Great. Thanks. Good morning, Jeff.
Good morning, Ryan.
I would like to express my appreciation for the additional disclosures, and I believe that having more members of the management team on the call will be well-received by investors moving forward. That's excellent. My first question is about Groningen. One of your partners has written off reserves and recorded an impairment related to the recent government announcement there. Could you share your thoughts on the situation going forward, including the potential impact and whether there is a possibility for any compensation in the future?
Yeah. Well, I mean, as you can appreciate, it is a very dynamic situation. We continue in discussions with NAM, the operator, and the government. Those are confidential discussions. Really, Ryan, at this stage, we just don't want to speculate until we conclude those discussions. But we're still operating, the field is still operating under the current cap of 21.6 billion cubic meters per year.
Okay. And maybe a follow-up on Canada. I know you brought forward some of the turnaround there at Syncrude. But can you talk about your availability to get Canadian heavy out of there? I mean, how are you seeing when Syncrude comes back? Are you anticipating limits on your ability to get it out? Are you moving things on? How much on rail versus pipe, and how much you're able to run through your refineries to capture the benefit there?
You have addressed part of the answer already. In the first quarter, we faced some logistics constraints, amounting to about 12,000 barrels per day during that time. Looking ahead, we are currently clearing all the barrels. One of our ongoing objectives has been to maintain logistics flexibility. A few years ago, we tested the Edmonton Rail Terminal as an additional export option. We also have pipeline capacity at our disposal. Importantly, we aim to capture the full value chain benefits by integrating heavy oil into our equity processes beyond refining. We are continuously seeking the best value options to deliver these barrels to market. Our focus is on proactively identifying ways to maximize flexibility, whether that means utilizing our equity capacity within our manufacturing footprint or exporting to achieve higher value.
Operator
We will go next to Doug Leggate with Bank of America Merrill Lynch.
Thanks. Good morning, everybody. Again, Jeff, thanks for the incremental disclosure, but I think there is still some confusion out there on what's really going on in the operating cash flow. So I wonder if I could trouble you to just walk through the dynamics of the net PP&E odds, what is the timing of affiliate distributions, and reconcile that with net income plus DD&A, which is $9.2 billion. You see what I mean there is the CapEx at the affiliate level, as I understand, is reported on a net basis above the operating line. If you could confirm that and just walk through the delta, because I think folks think that your cash flow number was closer to $8.2 billion.
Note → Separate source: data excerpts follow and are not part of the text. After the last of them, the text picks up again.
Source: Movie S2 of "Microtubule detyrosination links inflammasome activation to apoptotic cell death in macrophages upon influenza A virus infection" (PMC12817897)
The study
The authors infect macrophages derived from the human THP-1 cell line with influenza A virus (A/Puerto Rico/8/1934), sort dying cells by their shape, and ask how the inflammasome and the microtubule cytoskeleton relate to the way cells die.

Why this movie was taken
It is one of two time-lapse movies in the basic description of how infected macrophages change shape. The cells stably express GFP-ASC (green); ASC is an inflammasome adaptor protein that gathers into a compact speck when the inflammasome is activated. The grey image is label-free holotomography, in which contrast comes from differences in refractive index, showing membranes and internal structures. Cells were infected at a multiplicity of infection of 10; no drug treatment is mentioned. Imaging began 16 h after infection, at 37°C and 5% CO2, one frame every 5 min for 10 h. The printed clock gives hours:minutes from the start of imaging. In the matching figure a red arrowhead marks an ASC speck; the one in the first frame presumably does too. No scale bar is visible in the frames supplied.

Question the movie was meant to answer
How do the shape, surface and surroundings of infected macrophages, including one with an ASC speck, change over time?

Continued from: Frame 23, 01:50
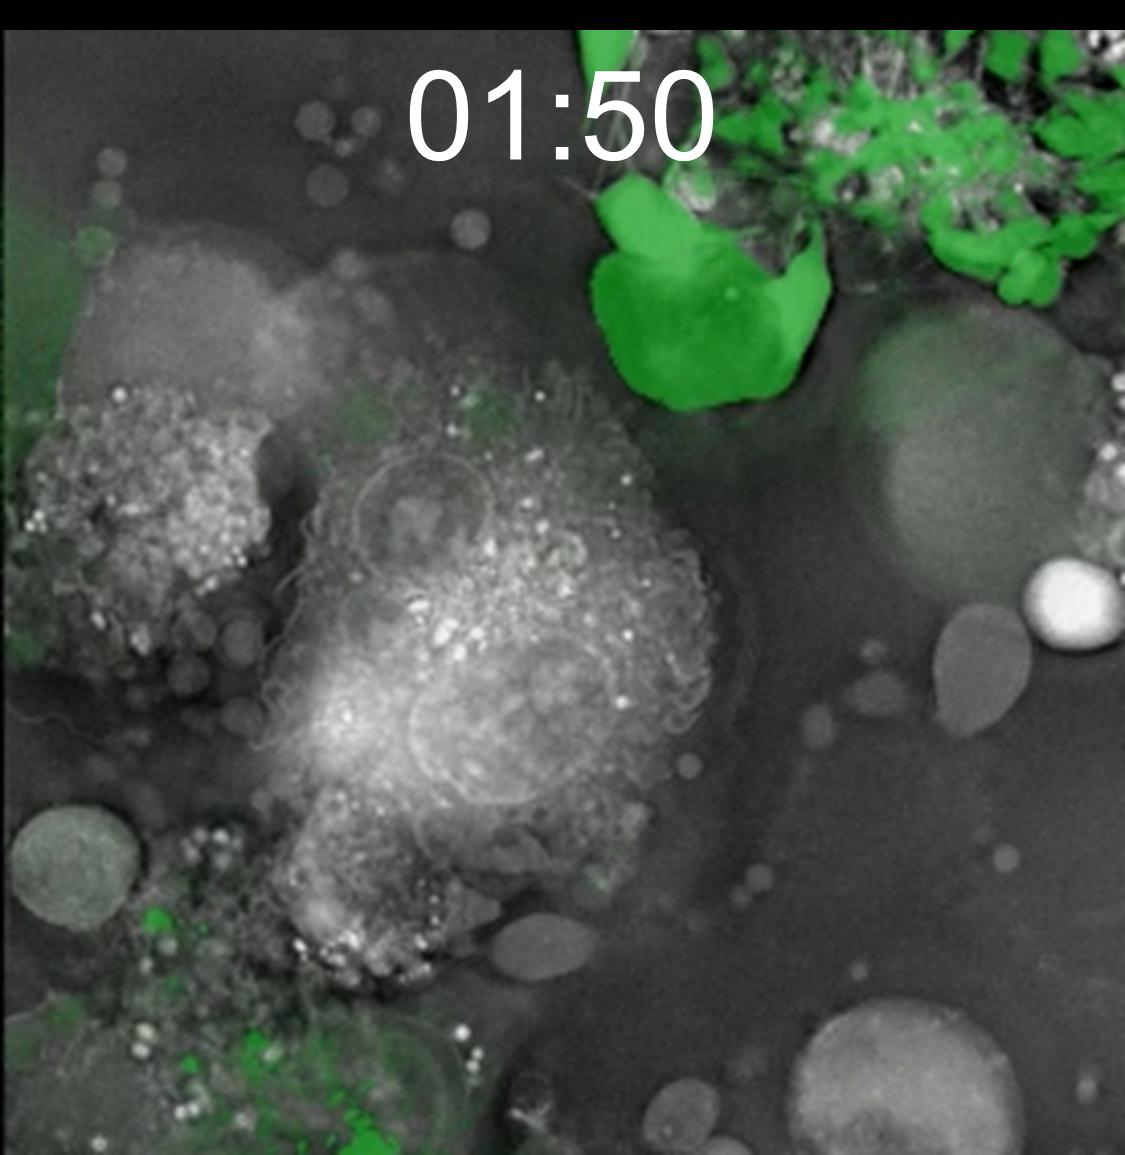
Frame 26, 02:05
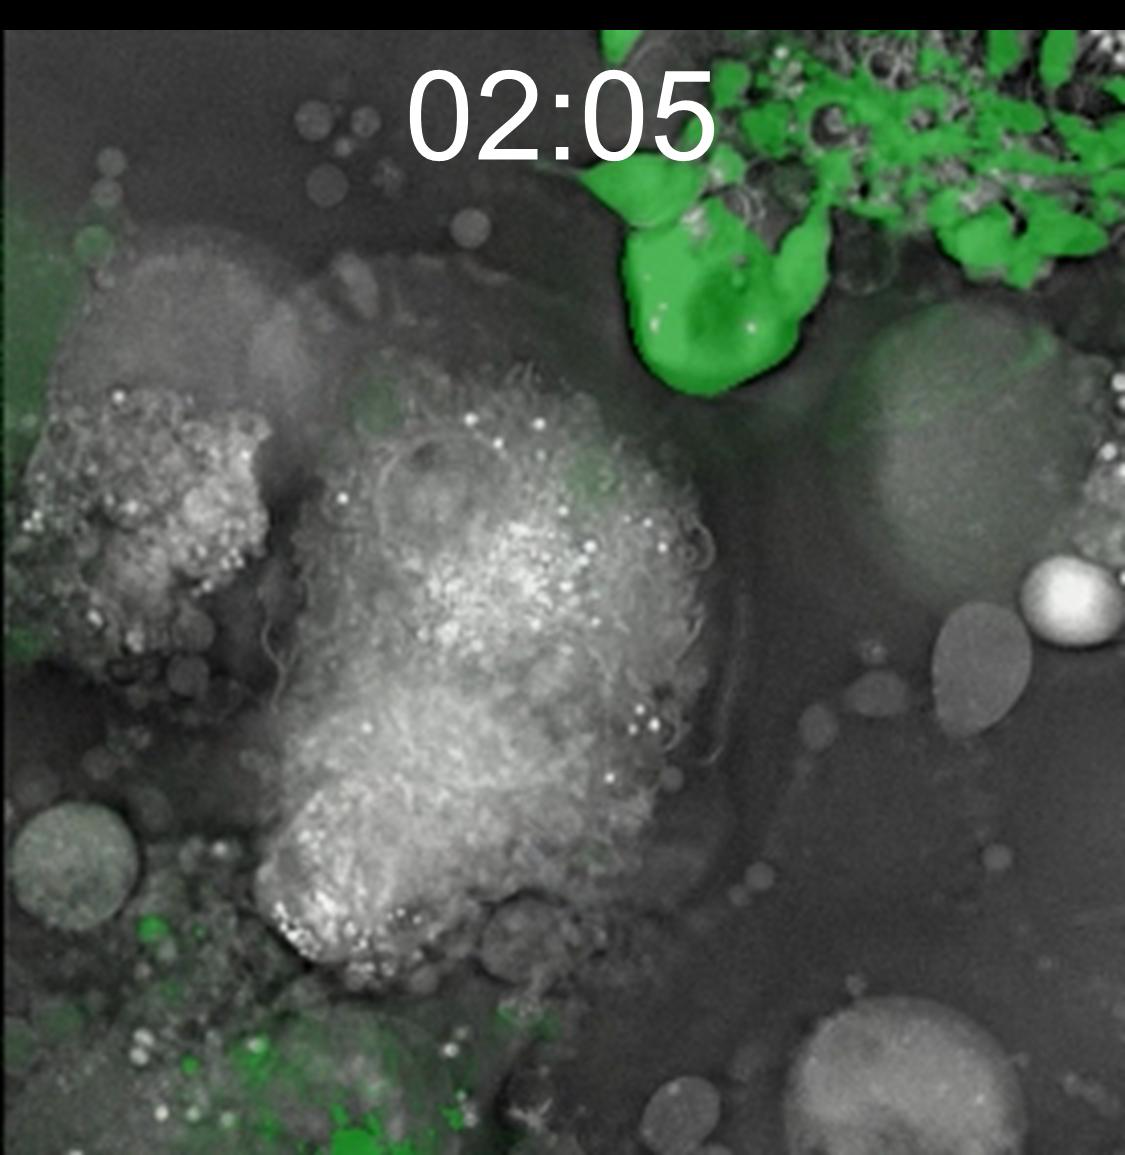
The marked macrophage appears to be advancing over, or merging its outline with, the granular body at its lower edge. A boundary separates them through 01:55; at 02:00 a tongue of bright, granular cytoplasm spans part of the gap, and by 02:05 the two look continuous. Active spreading or early engulfment would explain this, but overlap or a lobe of the same cell is possible. Thin curved edges now show above and beside the margin, so my slack-membrane reading was probably too narrow: some folds may be actin-driven ruffles on a thin lamella. The lower nuclear rim fades, probably under the overlying material. An ASC-carrying vesicle shifts along its upper side, mostly between 01:55 and 02:00, carried by the surface or passively displaced.

The ASC-rich neighbour's largest bleb narrows and rounds again at its tip while staying joined to its lobes. Cortical contraction or fluid returning to the cell body could do this. The lobes keep a high refractive index, so their contents have not escaped wholesale.

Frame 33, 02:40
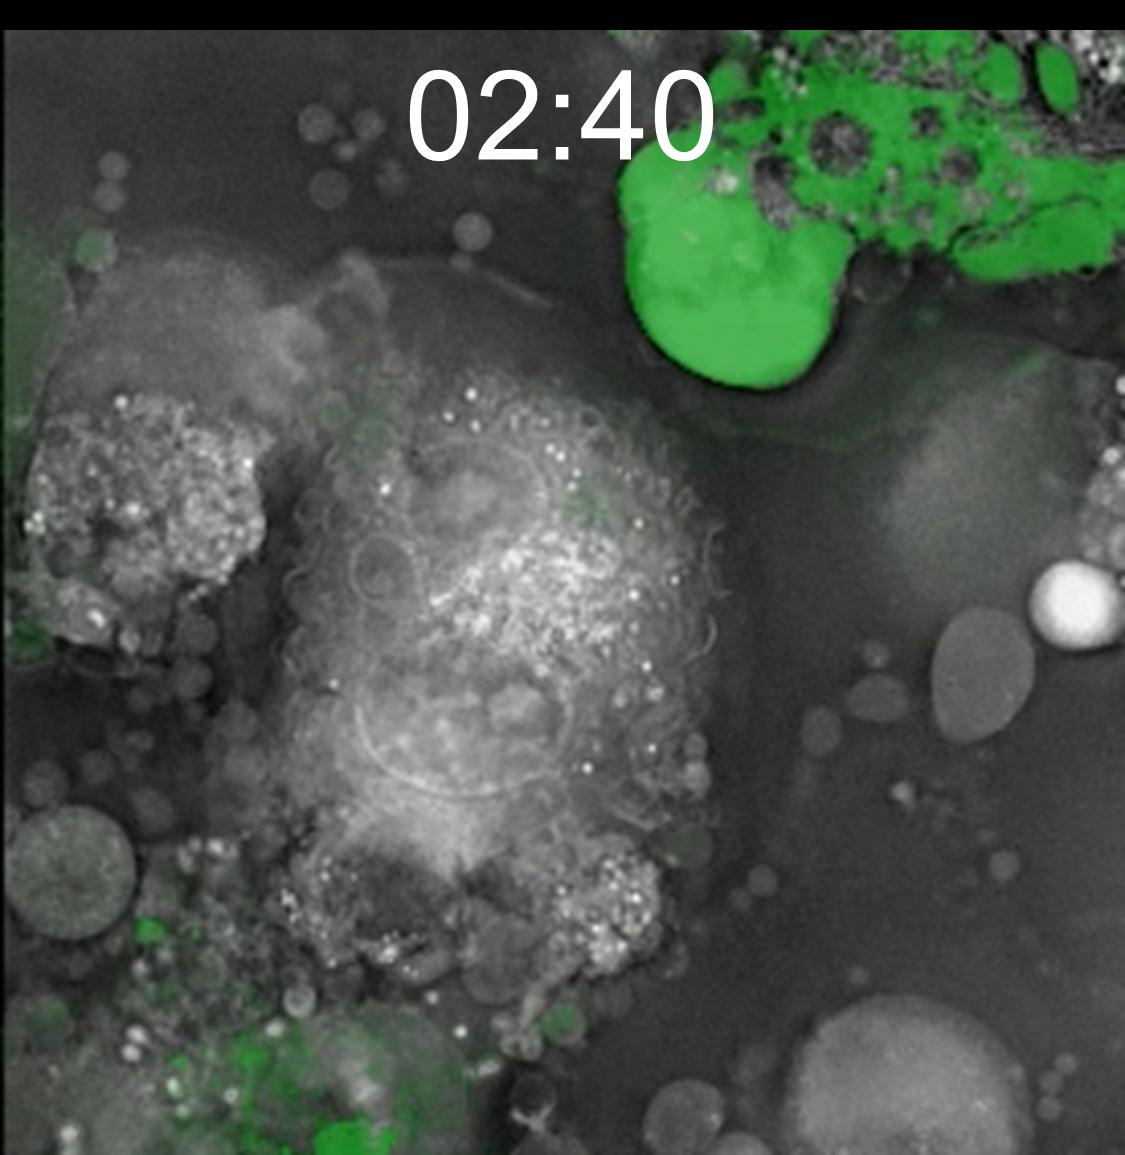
The ASC-rich neighbour partly reverses its apparent fragmentation. The pointed side lobes on its largest bleb round up by 02:20 and then blend into its outline. By 02:30 the separate lobes behind it form a broad, nearly continuous body with round, ASC-poor spaces, and the bleb is smooth and wider by 02:40. Falling contractility with fluid influx could re-inflate connected lobes, and the spaces may be vacuoles. Lobes pressed together under a signal at its ceiling would look the same, so true merging is not shown. Either way the lobes were probably never free apoptotic bodies. Refractive index stays high, so gross rupture is still unlikely.

The marked macrophage withdraws from the granular body beneath it: from 02:10 its bright cytoplasm recedes, leaving a narrow neck by 02:40, so my engulfment suggestion now looks unlikely. The exposed body has a low-index centre rimmed by granules, perhaps a vacuole or emptied cytoplasm. A second granular cluster gathers beside it after 02:30, of uncertain origin. The macrophage's lower nucleus keeps a smooth rim and large nucleolus, and a smaller rimmed compartment beside the upper nucleus is crisp by 02:40, perhaps a nuclear lobe or micronucleus. Its margin still ripples, so it remains structurally intact.

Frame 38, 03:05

Yes. Our net property, plant, and equipment was $3.3 billion, excluding the cash requirements for affiliates.
Right.
And that is down versus both the prior quarter, fourth quarter of 2017, as well as the prior year quarter, primarily due to the absence of acquisition funding.
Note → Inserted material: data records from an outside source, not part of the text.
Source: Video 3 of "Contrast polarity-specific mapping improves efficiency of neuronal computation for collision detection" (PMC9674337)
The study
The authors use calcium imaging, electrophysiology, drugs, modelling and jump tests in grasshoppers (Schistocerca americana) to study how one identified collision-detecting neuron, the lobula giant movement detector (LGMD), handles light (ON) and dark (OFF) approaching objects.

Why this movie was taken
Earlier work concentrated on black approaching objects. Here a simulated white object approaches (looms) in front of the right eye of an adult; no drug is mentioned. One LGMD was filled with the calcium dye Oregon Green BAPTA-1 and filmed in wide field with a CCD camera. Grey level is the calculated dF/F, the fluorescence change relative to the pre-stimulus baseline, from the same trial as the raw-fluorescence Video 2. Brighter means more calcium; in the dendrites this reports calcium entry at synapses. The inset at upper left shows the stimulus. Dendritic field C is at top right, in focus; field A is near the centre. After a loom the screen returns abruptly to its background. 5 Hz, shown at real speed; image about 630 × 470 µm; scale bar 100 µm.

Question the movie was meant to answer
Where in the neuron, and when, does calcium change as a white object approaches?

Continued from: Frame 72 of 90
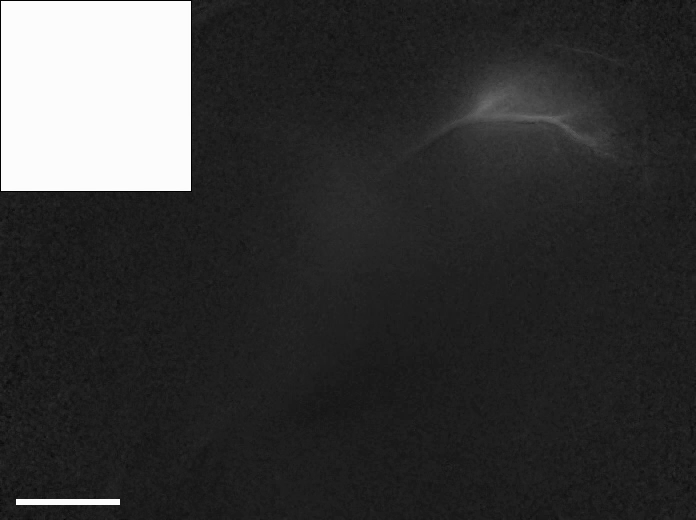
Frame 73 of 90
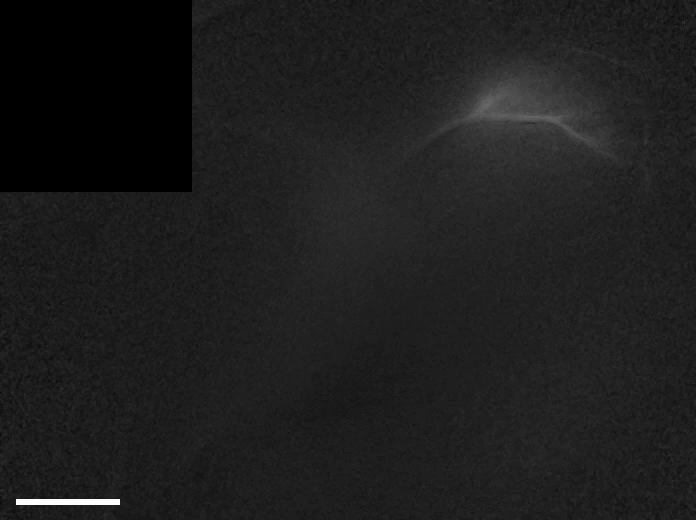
The LGMD's field A has begun to take up calcium in response to a field-wide OFF step. The screen returns from fully bright to dark by 14.4 seconds, a luminance drop that should excite OFF afferents across a wide area almost together. Within this frame the out-of-focus fan of field A lightens broadly and smoothly, by more than ten times its usual frame-to-frame variation. It is the region where an approaching black object raises calcium in this same cell.

Field C keeps losing calcium through the same interval, and the bright base of field A and the wedge show no comparable gain. The rise is faint to the eye but has no light and dark edges, so tissue movement does not explain it; scattered screen light would have fallen, not risen.

Since calcium has been reported to enter these excitatory dendrites exclusively through the nicotinic receptors of their afferents (PMC5997271), the simplest reading is OFF excitation arriving in field A. Its speed, within 0.2 seconds of the step, fits a short relay from photoreceptors through the optic lobe. Thus one cell appears to receive ON drive in field C and OFF drive in field A.

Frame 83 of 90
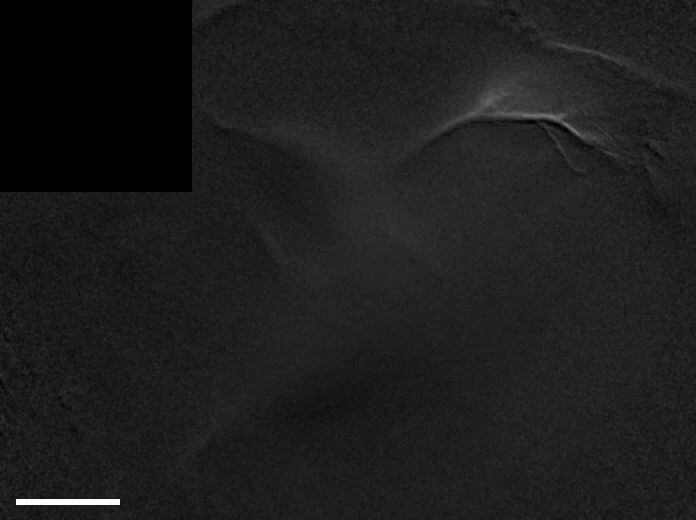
The LGMD's field A completes a small calcium response to the OFF step, while field C simply goes on clearing. The smooth lightening over field A's fan grows until about 14.8 seconds, 0.4 seconds after darkness appeared, then fades slowly, though it remains detectable at 16.4 seconds. Field C falls steadily through the same frames, with no second rise. In another trial on this cell, a step from dark to bright did the reverse: field C rose while field A kept falling. OFF and ON input therefore look segregated to the two fields.

Field A's rise is only about a twentieth of field C's loom peak. Poor focus contributes, but a black loom in this cell gives field A a much larger signal. Presynaptic inhibition that reduces field A responses to large OFF stimuli, reported earlier (PMC5997271), may limit it.

From about 15.4 seconds the tissue shifts progressively. Field C's main branch, its side branch, the strand beyond it and the outlines around field A's base gain light edges, several with dark borders, as expected when dye-filled processes move relative to the resting image. Ventilation or muscle activity may cause it. These edges start after field A's smooth rise has peaked, so they do not account for it.

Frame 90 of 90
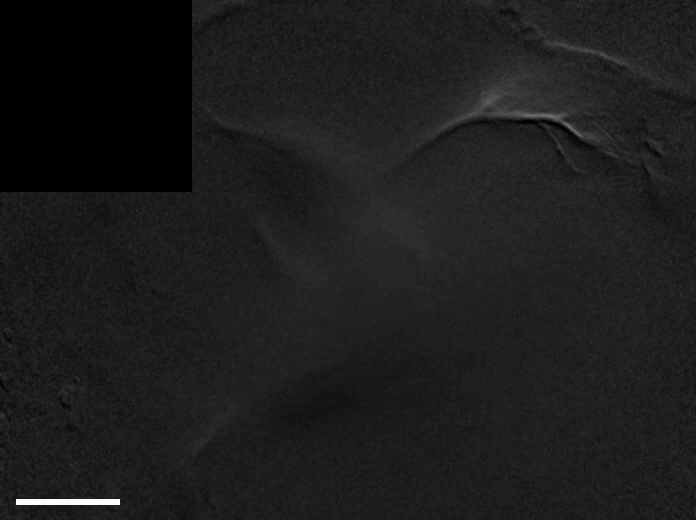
The LGMD ends the recording close to rest, with little change since 16.4 seconds: the diffuse glow at field C's inner end dims slightly by 17.8 seconds, field A's fan falls back to nearly its level before the OFF step, and no site shows fresh calcium entry. A small residue in field C 6.4 seconds after the peak, about a tenth of the peak, fits slow clearance from a buffered, dye-loaded dendrite. The main branch's sharp edge and dark border persist, so its brightness now reports displacement more than calcium. Because this shift holds instead of cycling, rhythmic ventilation looks less likely than I suggested; a sustained muscle contraction or slow drift fits better.

Over the whole trial, calcium rose first and most strongly in field C, accelerated with the expanding white edges, and fell while the screen stayed bright; darkening then raised it in field A and not in field C. That supports ON excitation in a field known mainly for inhibition, and OFF excitation in field A. The wedge, which rose and fell in step with field C, is probably spike-driven calcium in the trunk, but without voltage recording, drugs or better focus there, this trial cannot decide, nor exclude weak ON input to field A.

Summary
The LGMD pools visual input from across one eye and drives the DCMD, which warns the motor circuits of approaching objects. Its calcium showed no clear response through about 9.6 s, even after a small white object appeared at about 5.0 s. Field C then began taking up calcium, faintly by about 10.0 s and clearly by 10.6 s. The rise steepened with the expanding edges, which probably recruited more ON afferents together.

A weaker, blurred wedge across the tree, probably the trunk toward the spike-initiation zone, was faint at 10.6 s and strong by 11.2 s, when the object filled the screen. Field C and the wedge both peaked at 11.4 s and decayed in step under steady light, to about half in roughly a second, so brightening edges probably supplied most of the drive. Buffers and pumps probably set the slower tail. Darkening at 14.4 s raised calcium in field A's out-of-focus fan, peaking at about 14.8 s, while field C went on falling. From about 15.4 s, tissue movement left sharp edges, so late branch brightness does not report calcium.

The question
The movie answers this well for field C. The main calcium rise occurs there, late in the approach (frames 51-54), strengthening through frame 57, brightest just after full expansion (frame 58), and falling from frame 59. The wedge follows the same course more weakly. During the approach, field A's fan gains only a faint glow in proportion to field C, as scattered light would; after the OFF step (frames 73-75) it shows its own small rise. This supports ON excitation reaching field C, previously known mainly for inhibition, and OFF excitation reaching field A. Calcium alone cannot separate synaptic from voltage-gated entry in field C, this is one trial, and field A's poor focus means weak ON input there is not excluded.

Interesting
1. Field C's calcium spans much of the field while the object covers only about 8% of the screen's width (frame 54). ON inputs may be coarsely mapped. I am moderately unsure, because wide-field blur spreads signal. Small bright flashes at different positions, imaged by two-photon microscopy, would test it.

2. The wedge appears with a darker gap between it and field C, rises and decays in step with field C, and also appears when a black object approaches this cell. Spike-driven entry near the spike-initiation zone fits best, but field B synapses are possible. Refocus there, record voltage, and compare looms with spikes evoked by current injection. Local nicotinic block could test for synaptic entry.

3. Bright edges raise field C and darkening raises field A; in another trial on this cell, a dark-to-bright step raised field C while field A fell. I am fairly confident of this segregation for whole-screen steps. It is less certain near collision: a black loom also raises field C at its end, perhaps through spikes or some OFF input. The OFF response here is also small, perhaps because inhibition presynaptic to field A grows with stimulus size. Matched ON and OFF steps of different sizes from rest, focused on field A and imaged with a faster, lower-affinity dye, would test this.

Just on that point, did you pay for Brazil in the first quarter?
In the first quarter, what’s specific to Brazil, there have been a number of transactions?
The Carcara acquisition, that was the money out door in the first quarter for Carcara?
Not yet.
Okay.
That is to come later this year.
Your net capital spend after affiliates, which is below the operating cash flow line, was $3.3 billion. Is that the figure we should focus on?
That's correct.
Okay. Great. Thanks. My follow-up is, obviously, you said in your commentary about the Sorubim-1 successful well. When we met with you a couple weeks ago, my colleagues had made a comment that in a success case there could be a third rig option because of the potentially open another play type. Has that option now gone away? Is that play type now abandoned, or does it just condemn that upside exploration case, or maybe you could just frame how these changes the rest profile of the block? And I'll leave it there. Thanks.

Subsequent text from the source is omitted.